Six years in a solitary prison cell afforded Anwar Ibrahim, former deputy prime minister of Malaysia, plenty of time for reflection.
When not reliving his own downfall, he dwelled at length on the divide between the West and the Islamic world, and what could be done to repair the rift. As premier-in-waiting in the 1990s, he had moved easily across this fault line, a symbol of Malaysia's moderate brand of Islam harnessed to economic success.
Now, two months after being freed by an appeals court, Malaysia's most famous dissident is preparing for another turn on the international stage, this time as a broker of sorts between US neoconservatives and the Muslim world. He has accepted a fellowship next year at Oxford University and plans to spend much of his time rekindling old relationships. His admirers - among them former Vice President Al Gore and current Deputy Secretary of Defense Paul Wolfowitz - cross party lines.
But after his long confinement, Anwar admits he's still playing catch-up on the seismic shifts in US policy and diplomacy in recent years.
"The political landscape has changed. I have listened a lot in the last few months to friends here and in the West, and to Muslim activists, and it's unfortunate it has developed to this stage in terms of enmity and rancor between Islam and the United States, in particular," he says. "But what is the option? We have to continue to engage, including with the Bush administration."
Behind his lofty goals of diplomatic engagement lies Anwar's buried dream of leading his country. Until his sacking and jailing in 1998 on sodomy and graft charges, he was the natural successor to Mahathir Mohamad, the former prime minister who stepped down last year after 22 years in power.
A former Muslim youth leader whose charisma and sharp wits guided him to the top ranks of political office, Anwar appeared equally at home with Saudi princes, rural preachers, and American bankers. But his disloyalty to Mahathir during an economic crisis eventually landed him in jail - a move widely seen as Mahathir's revenge on his deputy.
Although his sodomy conviction was overturned in September, Anwar is barred from running for public office until 2008 because of a related corruption conviction, a move seen in Malaysia as a political compromise.
For now, Anwar says he wants to work with the fragmented opposition parties that performed poorly in elections in March, and push reform.

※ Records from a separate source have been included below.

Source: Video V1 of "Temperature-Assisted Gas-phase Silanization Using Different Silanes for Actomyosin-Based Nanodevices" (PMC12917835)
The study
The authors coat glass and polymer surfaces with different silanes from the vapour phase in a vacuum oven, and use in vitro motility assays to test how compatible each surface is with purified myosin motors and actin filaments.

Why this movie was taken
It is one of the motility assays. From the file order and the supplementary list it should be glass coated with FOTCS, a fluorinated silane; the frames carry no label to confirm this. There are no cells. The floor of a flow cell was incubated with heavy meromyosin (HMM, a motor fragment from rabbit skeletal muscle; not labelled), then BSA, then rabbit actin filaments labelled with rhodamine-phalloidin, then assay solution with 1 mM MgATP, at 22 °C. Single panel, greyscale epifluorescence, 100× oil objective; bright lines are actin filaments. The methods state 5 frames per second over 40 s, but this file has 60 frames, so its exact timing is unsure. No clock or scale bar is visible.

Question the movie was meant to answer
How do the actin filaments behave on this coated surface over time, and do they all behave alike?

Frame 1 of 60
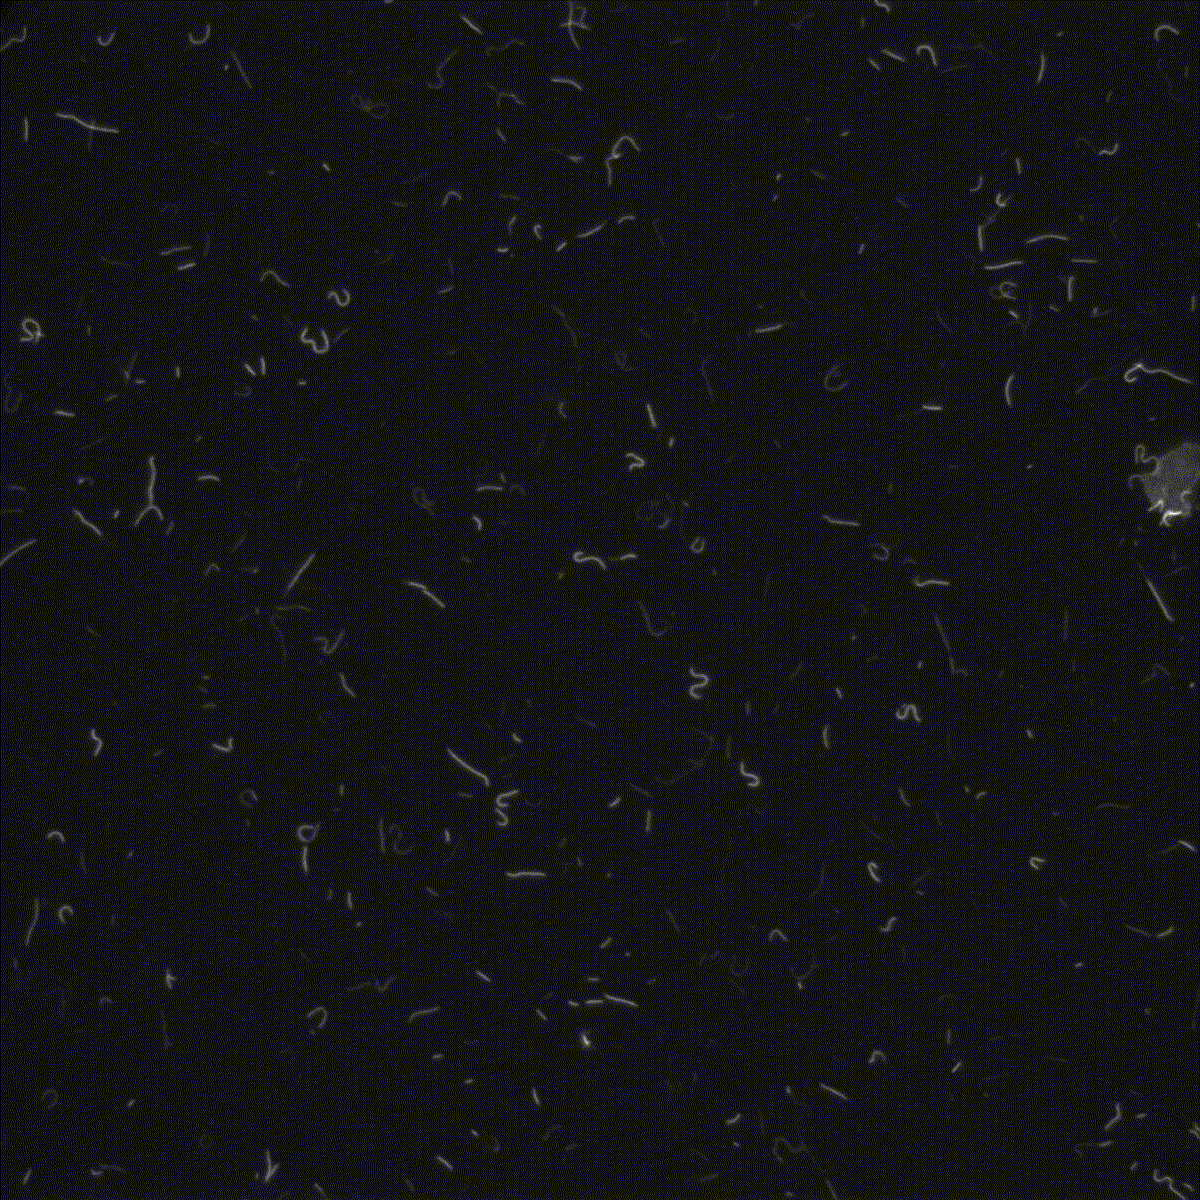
This is a reduced actomyosin system: HMM, the two-headed soluble fragment of muscle myosin II, is adsorbed to a coated surface and works on phalloidin-stabilised actin filaments lying above it. In motility assays generally, each head binds ATP, lets go of actin, hydrolyses the ATP, rebinds and strokes toward the barbed end, so the filament slides with its pointed end leading. Smooth sliding needs enough heads adsorbed with their motor domains free. Heads that are damaged or badly oriented can hold actin without cycling and act as tethers, so filament motion reports how well the coating preserves motor function.

At the start, the surface has captured many actin filaments, from short fragments to long strands, in no common direction. Many are straight, but others are tightly hooked, looped or serpentine. Actin is stiff over several micrometres, so such bends suggest forces or multiple attachments holding them, perhaps working heads pushing a filament against a tether; curved landing could also contribute. Filaments differ markedly in brightness; the faint ones may carry less dye, lie slightly out of focus or have moved during image averaging. A glowing patch at one edge, with filaments around it, is probably an aggregate. One frame cannot show which filaments are sliding, pinned or stationary.

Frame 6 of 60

"I'm still free to express my view, to meet political leaders. I'm still active in meeting the people and articulating the reform agenda, issues of corruption, democracy, and civil society that this country needs," he says.

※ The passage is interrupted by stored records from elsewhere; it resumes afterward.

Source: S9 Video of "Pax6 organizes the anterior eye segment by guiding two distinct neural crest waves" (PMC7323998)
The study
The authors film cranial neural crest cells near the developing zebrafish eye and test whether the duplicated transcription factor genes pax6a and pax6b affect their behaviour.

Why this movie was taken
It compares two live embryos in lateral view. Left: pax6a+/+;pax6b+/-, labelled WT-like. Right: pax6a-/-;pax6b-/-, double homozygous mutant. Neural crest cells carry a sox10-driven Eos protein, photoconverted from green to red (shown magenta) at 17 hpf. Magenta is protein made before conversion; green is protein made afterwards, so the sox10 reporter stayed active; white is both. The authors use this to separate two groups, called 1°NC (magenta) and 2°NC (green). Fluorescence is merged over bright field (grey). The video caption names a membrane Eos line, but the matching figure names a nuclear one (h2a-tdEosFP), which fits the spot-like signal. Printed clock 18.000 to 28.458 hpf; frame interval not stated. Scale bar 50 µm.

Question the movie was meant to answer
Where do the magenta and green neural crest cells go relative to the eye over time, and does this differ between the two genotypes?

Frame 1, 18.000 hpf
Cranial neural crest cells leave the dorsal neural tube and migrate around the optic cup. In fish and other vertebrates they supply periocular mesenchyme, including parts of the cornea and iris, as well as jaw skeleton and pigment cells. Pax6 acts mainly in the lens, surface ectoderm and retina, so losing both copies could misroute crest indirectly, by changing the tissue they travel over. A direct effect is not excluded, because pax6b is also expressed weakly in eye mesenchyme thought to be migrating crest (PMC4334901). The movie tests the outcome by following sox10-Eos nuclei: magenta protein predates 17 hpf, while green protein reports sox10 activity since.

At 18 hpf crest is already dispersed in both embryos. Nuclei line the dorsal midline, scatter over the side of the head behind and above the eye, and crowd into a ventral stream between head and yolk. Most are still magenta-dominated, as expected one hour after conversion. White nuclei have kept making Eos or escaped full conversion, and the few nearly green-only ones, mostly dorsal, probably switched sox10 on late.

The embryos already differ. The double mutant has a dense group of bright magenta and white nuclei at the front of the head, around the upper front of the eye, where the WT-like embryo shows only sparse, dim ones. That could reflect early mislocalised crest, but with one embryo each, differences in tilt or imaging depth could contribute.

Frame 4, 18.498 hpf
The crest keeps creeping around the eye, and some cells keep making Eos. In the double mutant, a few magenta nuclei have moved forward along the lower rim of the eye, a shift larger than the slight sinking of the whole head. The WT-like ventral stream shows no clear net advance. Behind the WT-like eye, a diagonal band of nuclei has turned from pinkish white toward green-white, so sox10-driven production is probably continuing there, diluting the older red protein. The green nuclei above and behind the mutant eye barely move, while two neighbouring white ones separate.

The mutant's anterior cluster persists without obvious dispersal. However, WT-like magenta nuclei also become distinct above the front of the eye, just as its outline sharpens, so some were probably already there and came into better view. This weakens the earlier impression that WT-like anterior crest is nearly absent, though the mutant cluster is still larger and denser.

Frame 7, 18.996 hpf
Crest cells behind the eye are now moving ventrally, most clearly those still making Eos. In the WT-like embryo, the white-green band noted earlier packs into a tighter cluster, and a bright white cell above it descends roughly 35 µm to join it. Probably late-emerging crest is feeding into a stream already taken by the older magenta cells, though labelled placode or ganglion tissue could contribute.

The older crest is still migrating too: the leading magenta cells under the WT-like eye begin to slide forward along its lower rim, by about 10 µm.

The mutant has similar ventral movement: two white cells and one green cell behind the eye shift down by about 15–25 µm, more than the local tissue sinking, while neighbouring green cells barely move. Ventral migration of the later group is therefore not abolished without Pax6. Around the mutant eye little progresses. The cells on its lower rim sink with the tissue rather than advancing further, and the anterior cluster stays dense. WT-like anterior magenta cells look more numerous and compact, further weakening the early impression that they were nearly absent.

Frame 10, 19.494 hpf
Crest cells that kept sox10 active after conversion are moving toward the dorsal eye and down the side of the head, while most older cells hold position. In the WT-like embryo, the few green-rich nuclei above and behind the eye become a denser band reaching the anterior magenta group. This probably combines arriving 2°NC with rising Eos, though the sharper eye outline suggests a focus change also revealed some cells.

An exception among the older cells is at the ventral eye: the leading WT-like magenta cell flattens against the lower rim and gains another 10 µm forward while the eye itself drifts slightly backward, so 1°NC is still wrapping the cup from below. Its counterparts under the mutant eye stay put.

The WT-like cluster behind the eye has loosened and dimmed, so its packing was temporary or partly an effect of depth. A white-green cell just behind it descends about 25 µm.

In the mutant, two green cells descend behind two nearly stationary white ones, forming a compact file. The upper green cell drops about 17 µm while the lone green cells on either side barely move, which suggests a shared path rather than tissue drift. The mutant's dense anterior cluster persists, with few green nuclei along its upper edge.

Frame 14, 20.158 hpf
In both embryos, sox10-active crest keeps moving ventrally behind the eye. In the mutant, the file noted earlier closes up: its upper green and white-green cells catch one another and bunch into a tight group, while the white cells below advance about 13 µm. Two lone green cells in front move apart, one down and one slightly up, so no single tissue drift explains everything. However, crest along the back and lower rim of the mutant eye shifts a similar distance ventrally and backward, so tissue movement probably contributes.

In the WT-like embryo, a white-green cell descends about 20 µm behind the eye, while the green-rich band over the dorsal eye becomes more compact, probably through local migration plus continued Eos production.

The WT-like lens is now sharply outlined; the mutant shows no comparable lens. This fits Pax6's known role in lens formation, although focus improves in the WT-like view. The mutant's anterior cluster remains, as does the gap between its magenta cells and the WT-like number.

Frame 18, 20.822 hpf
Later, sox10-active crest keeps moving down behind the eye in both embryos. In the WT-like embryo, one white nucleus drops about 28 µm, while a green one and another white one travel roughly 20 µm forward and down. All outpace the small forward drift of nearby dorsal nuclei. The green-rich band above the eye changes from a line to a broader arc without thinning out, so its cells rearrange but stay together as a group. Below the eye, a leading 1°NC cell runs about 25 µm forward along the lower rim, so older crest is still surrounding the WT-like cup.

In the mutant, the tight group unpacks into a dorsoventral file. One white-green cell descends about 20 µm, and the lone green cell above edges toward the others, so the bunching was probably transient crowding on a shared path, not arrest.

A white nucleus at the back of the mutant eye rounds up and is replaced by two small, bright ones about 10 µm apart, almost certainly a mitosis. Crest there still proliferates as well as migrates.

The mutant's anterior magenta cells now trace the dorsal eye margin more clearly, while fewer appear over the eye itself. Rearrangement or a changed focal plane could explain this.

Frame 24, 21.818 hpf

Some observers, including those sympathetic to Anwar's cause, point out that Malaysia has changed since 1998 in ways that arguably take the sting out of Anwar's calls for reform.
Most crucially, Mahathir has gone, replaced by Abdullah Badawi, who won a huge electoral mandate with a mix of Islamic piety and antigraft promises. Since then, he has begun to whittle away at persistent cronyism, both in government and the United Malay National Organization, which has ruled in coalition since independence in 1957.
Analysts say Abdullah's humble approach appeals to ethnic Malay voters who deserted UMNO in 1999, partly because of the bad taste left by Anwar's downfall. Having won back these voters, they say, Abdullah may have little to fear from the man who once coveted his job.
"Anwar is a celebrity. Malays generally are sympathetic to Anwar, but to what extent that can be converted into real political support, I'm doubtful," says Abdul Razak Baginda, director of the Malaysian Strategic Resource Center, a private UMNO-backed think tank.
Given such obstacles, and the ban on holding office, supporters say the timing is ripe for Anwar to rebuild his international profile. Among the first to telephone him on his release was Mr. Wolfowitz, whom Anwar calls a close friend. After back surgery in Germany for an injury he blames on a beating in police custody in 1998, Anwar traveled last month to Saudi Arabia, which paid for a private jet for him.
Anwar says this range of contacts gives him the latitude to chide both the US for riding roughshod over Muslim sensitivities and leaders of Muslim countries for holding the US to standards they may not meet themselves. Choosing his words carefully, he argues that the US is right to advocate reform in Muslim countries run by unelected dictators, though it can't be imposed by force, as in Iraq.
"I think the [US] has a point here, in trying to drive and influence and do whatever we can to ensure that the people regain their freedom, not according to the dictates of America, but their own homegrown democracy," he says.
Anwar says he plans to use his time at Oxford to explore ways of promoting reforms in the Islamic world and more nuanced US policies in that direction. "I think I will be more successful by supporting existing initiatives by some credible groups. I think that would be more useful than starting an initiative on my own," he says.